* Exercise goal
In the entries below, the word "ulcer" appears on some lines. Copy each of those lines.
▼
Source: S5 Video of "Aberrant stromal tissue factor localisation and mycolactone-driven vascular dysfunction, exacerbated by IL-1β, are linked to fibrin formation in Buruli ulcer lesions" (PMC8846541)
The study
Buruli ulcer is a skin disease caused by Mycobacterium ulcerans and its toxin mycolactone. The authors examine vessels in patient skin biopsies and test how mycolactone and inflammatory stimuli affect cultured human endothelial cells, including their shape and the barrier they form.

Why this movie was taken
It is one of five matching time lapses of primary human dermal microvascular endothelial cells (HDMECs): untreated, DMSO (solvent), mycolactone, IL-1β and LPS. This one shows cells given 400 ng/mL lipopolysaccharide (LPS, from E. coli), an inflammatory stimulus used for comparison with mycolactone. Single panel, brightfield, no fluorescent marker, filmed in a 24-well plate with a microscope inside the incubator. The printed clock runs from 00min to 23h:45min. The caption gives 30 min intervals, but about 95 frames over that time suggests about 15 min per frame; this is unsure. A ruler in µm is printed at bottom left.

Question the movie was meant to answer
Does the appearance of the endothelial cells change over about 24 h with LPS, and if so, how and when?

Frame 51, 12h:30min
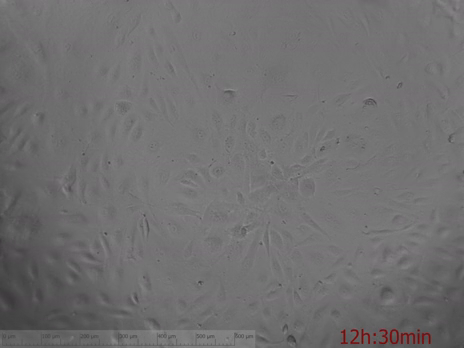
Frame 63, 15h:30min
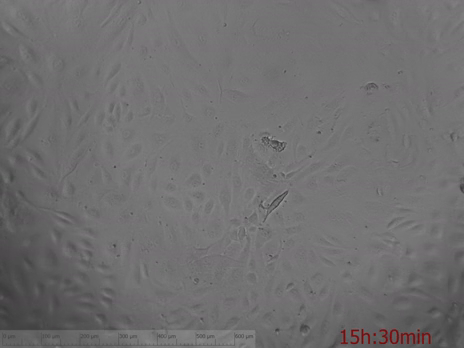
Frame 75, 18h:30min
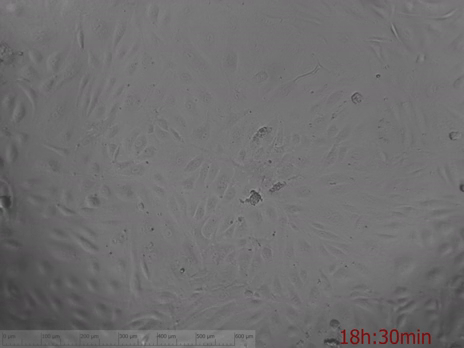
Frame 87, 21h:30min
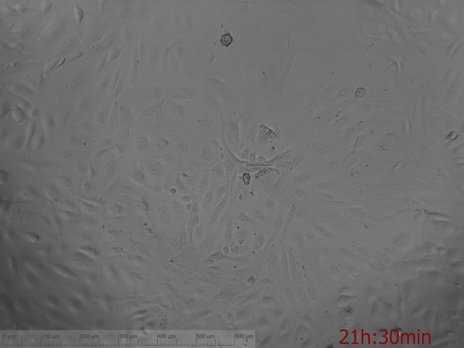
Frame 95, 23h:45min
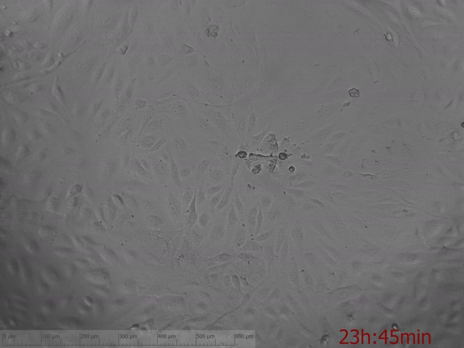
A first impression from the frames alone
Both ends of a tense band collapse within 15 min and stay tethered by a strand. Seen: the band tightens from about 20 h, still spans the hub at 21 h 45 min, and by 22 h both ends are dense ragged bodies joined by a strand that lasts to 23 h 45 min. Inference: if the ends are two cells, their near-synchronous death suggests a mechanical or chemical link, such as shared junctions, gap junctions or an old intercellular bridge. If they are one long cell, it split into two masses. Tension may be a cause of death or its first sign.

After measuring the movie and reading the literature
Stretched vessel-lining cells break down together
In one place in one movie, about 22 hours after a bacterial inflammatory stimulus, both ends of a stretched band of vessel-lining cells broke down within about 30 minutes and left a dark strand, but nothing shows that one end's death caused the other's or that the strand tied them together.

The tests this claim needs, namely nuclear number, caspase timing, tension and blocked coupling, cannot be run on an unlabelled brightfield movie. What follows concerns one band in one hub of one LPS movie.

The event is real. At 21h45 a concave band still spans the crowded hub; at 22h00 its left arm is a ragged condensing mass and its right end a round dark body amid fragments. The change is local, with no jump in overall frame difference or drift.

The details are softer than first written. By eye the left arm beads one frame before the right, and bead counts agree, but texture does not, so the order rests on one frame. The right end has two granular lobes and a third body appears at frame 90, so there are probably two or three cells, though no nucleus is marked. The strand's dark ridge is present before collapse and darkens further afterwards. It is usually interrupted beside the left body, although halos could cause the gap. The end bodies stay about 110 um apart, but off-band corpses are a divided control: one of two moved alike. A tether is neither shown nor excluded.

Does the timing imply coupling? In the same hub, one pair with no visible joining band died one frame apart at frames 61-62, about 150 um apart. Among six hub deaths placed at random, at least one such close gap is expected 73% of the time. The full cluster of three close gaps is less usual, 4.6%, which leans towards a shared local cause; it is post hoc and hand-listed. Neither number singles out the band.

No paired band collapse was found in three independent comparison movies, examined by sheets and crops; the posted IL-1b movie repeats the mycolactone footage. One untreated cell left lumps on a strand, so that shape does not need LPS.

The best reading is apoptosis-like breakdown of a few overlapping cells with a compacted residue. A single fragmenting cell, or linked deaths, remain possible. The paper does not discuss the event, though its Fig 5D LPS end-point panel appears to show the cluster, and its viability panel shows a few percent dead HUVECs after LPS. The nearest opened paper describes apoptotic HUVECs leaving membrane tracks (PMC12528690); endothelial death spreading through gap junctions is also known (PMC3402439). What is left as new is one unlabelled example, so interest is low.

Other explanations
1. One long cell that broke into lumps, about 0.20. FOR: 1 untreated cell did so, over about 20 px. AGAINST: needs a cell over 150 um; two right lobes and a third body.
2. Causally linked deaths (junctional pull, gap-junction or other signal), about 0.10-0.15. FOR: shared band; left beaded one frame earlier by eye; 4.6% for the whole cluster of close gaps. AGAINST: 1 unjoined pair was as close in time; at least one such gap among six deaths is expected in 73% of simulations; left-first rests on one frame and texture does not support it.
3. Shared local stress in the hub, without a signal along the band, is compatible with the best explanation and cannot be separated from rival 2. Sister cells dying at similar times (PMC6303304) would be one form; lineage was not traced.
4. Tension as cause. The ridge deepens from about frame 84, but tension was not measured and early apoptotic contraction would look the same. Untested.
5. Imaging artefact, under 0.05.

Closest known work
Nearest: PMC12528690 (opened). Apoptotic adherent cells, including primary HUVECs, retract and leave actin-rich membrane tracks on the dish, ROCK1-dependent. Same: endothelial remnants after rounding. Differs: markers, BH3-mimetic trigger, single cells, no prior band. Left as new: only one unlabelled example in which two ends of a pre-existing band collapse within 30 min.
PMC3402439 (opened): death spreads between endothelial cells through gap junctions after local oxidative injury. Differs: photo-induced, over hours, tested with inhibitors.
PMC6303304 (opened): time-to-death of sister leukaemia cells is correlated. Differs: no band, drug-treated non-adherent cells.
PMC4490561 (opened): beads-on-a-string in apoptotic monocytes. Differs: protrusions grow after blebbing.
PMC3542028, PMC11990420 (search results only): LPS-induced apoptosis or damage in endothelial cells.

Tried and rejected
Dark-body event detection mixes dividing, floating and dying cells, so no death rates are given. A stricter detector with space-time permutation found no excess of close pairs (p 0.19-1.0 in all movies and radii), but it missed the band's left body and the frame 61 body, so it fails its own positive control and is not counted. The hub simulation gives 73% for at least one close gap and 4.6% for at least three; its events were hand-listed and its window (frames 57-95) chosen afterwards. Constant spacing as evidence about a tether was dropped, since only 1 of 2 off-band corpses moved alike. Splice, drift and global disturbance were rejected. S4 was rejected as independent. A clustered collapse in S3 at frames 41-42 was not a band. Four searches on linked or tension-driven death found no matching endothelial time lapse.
▲
* Result of the task
Source: S5 Video of "Aberrant stromal tissue factor localisation and mycolactone-driven vascular dysfunction, exacerbated by IL-1β, are linked to fibrin formation in Buruli ulcer lesions" (PMC8846541)
Buruli ulcer is a skin disease caused by Mycobacterium ulcerans and its toxin mycolactone. The authors examine vessels in patient skin biopsies and test how mycolactone and inflammatory stimuli affect cultured human endothelial cells, including their shape and the barrier they form.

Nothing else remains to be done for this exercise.